### EXERCISE INSTRUCTIONS
Each entry should be copied as it stands, leaving the pictures behind.

### RECORDS FOR PROCESSING

········

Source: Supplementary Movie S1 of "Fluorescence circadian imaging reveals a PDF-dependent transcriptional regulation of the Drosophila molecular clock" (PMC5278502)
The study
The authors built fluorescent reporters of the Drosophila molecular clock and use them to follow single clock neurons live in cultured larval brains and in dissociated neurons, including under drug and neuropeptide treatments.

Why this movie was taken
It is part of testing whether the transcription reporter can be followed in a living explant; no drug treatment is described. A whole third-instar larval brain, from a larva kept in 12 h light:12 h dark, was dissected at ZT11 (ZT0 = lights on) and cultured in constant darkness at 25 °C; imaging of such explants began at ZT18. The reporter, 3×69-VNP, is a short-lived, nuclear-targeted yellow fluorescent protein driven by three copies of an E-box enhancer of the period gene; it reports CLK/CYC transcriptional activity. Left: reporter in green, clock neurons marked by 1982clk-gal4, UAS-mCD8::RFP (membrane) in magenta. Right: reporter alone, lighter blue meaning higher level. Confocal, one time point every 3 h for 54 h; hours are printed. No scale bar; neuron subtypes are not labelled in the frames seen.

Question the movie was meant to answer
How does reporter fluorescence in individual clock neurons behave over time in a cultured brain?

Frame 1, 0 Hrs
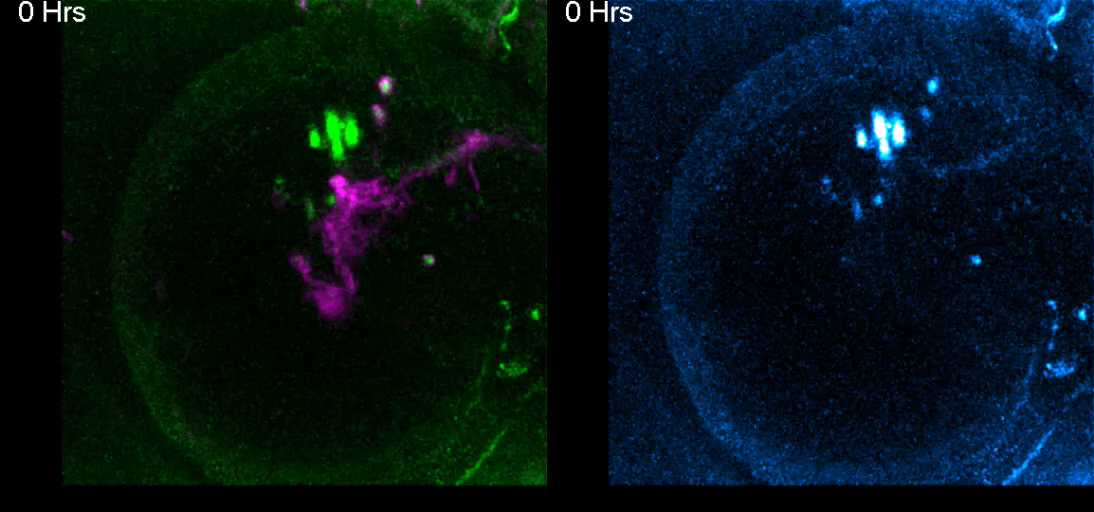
The larval brain keeps time with a few clock neurons in each hemisphere. In each of them, CLK/CYC binds E-boxes and drives period and timeless. PER and TIM proteins build up, enter the nucleus and repress CLK/CYC, and their later degradation releases it, giving a loop of about 24 h. In other work, this transcription peaks in the early night. The short-lived nuclear 3×69-VNP should follow that activity with a lag for protein synthesis, maturation and decay. The movie asks whether each neuron keeps rising and falling in darkness without light cues, and whether the neurons agree in phase.

At 0 h, around ZT18 if the printed clock starts with imaging, CLK/CYC output has already loaded VNP into several neurons, but unequally. A tight group of about four cells carries very strong, near-saturated nuclear signal, so differences among them may be hidden. Nearby and scattered nuclei are much dimmer. These levels may reflect cell type, phase or depth. The RFP membrane label outlines an arbor and a process leaving it, and coincides with a few dim nuclei. The bright group shows little RFP, so the driver is probably weak there. Signal at the brain's edge is probably autofluorescence. One time point cannot show whether any cell is rising or falling.

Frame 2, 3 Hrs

········

### SOLUTION
Source: Supplementary Movie S1 of "Fluorescence circadian imaging reveals a PDF-dependent transcriptional regulation of the Drosophila molecular clock" (PMC5278502)
The study
The authors built fluorescent reporters of the Drosophila molecular clock and use them to follow single clock neurons live in cultured larval brains and in dissociated neurons, including under drug and neuropeptide treatments.

Why this movie was taken
It is part of testing whether the transcription reporter can be followed in a living explant; no drug treatment is described. A whole third-instar larval brain, from a larva kept in 12 h light:12 h dark, was dissected at ZT11 (ZT0 = lights on) and cultured in constant darkness at 25 °C; imaging of such explants began at ZT18. The reporter, 3×69-VNP, is a short-lived, nuclear-targeted yellow fluorescent protein driven by three copies of an E-box enhancer of the period gene; it reports CLK/CYC transcriptional activity. Left: reporter in green, clock neurons marked by 1982clk-gal4, UAS-mCD8::RFP (membrane) in magenta. Right: reporter alone, lighter blue meaning higher level. Confocal, one time point every 3 h for 54 h; hours are printed. No scale bar; neuron subtypes are not labelled in the frames seen.

Question the movie was meant to answer
How does reporter fluorescence in individual clock neurons behave over time in a cultured brain?

Frame 1, 0 Hrs
The larval brain keeps time with a few clock neurons in each hemisphere. In each of them, CLK/CYC binds E-boxes and drives period and timeless. PER and TIM proteins build up, enter the nucleus and repress CLK/CYC, and their later degradation releases it, giving a loop of about 24 h. In other work, this transcription peaks in the early night. The short-lived nuclear 3×69-VNP should follow that activity with a lag for protein synthesis, maturation and decay. The movie asks whether each neuron keeps rising and falling in darkness without light cues, and whether the neurons agree in phase.

At 0 h, around ZT18 if the printed clock starts with imaging, CLK/CYC output has already loaded VNP into several neurons, but unequally. A tight group of about four cells carries very strong, near-saturated nuclear signal, so differences among them may be hidden. Nearby and scattered nuclei are much dimmer. These levels may reflect cell type, phase or depth. The RFP membrane label outlines an arbor and a process leaving it, and coincides with a few dim nuclei. The bright group shows little RFP, so the driver is probably weak there. Signal at the brain's edge is probably autofluorescence. One time point cannot show whether any cell is rising or falling.

Frame 2, 3 Hrs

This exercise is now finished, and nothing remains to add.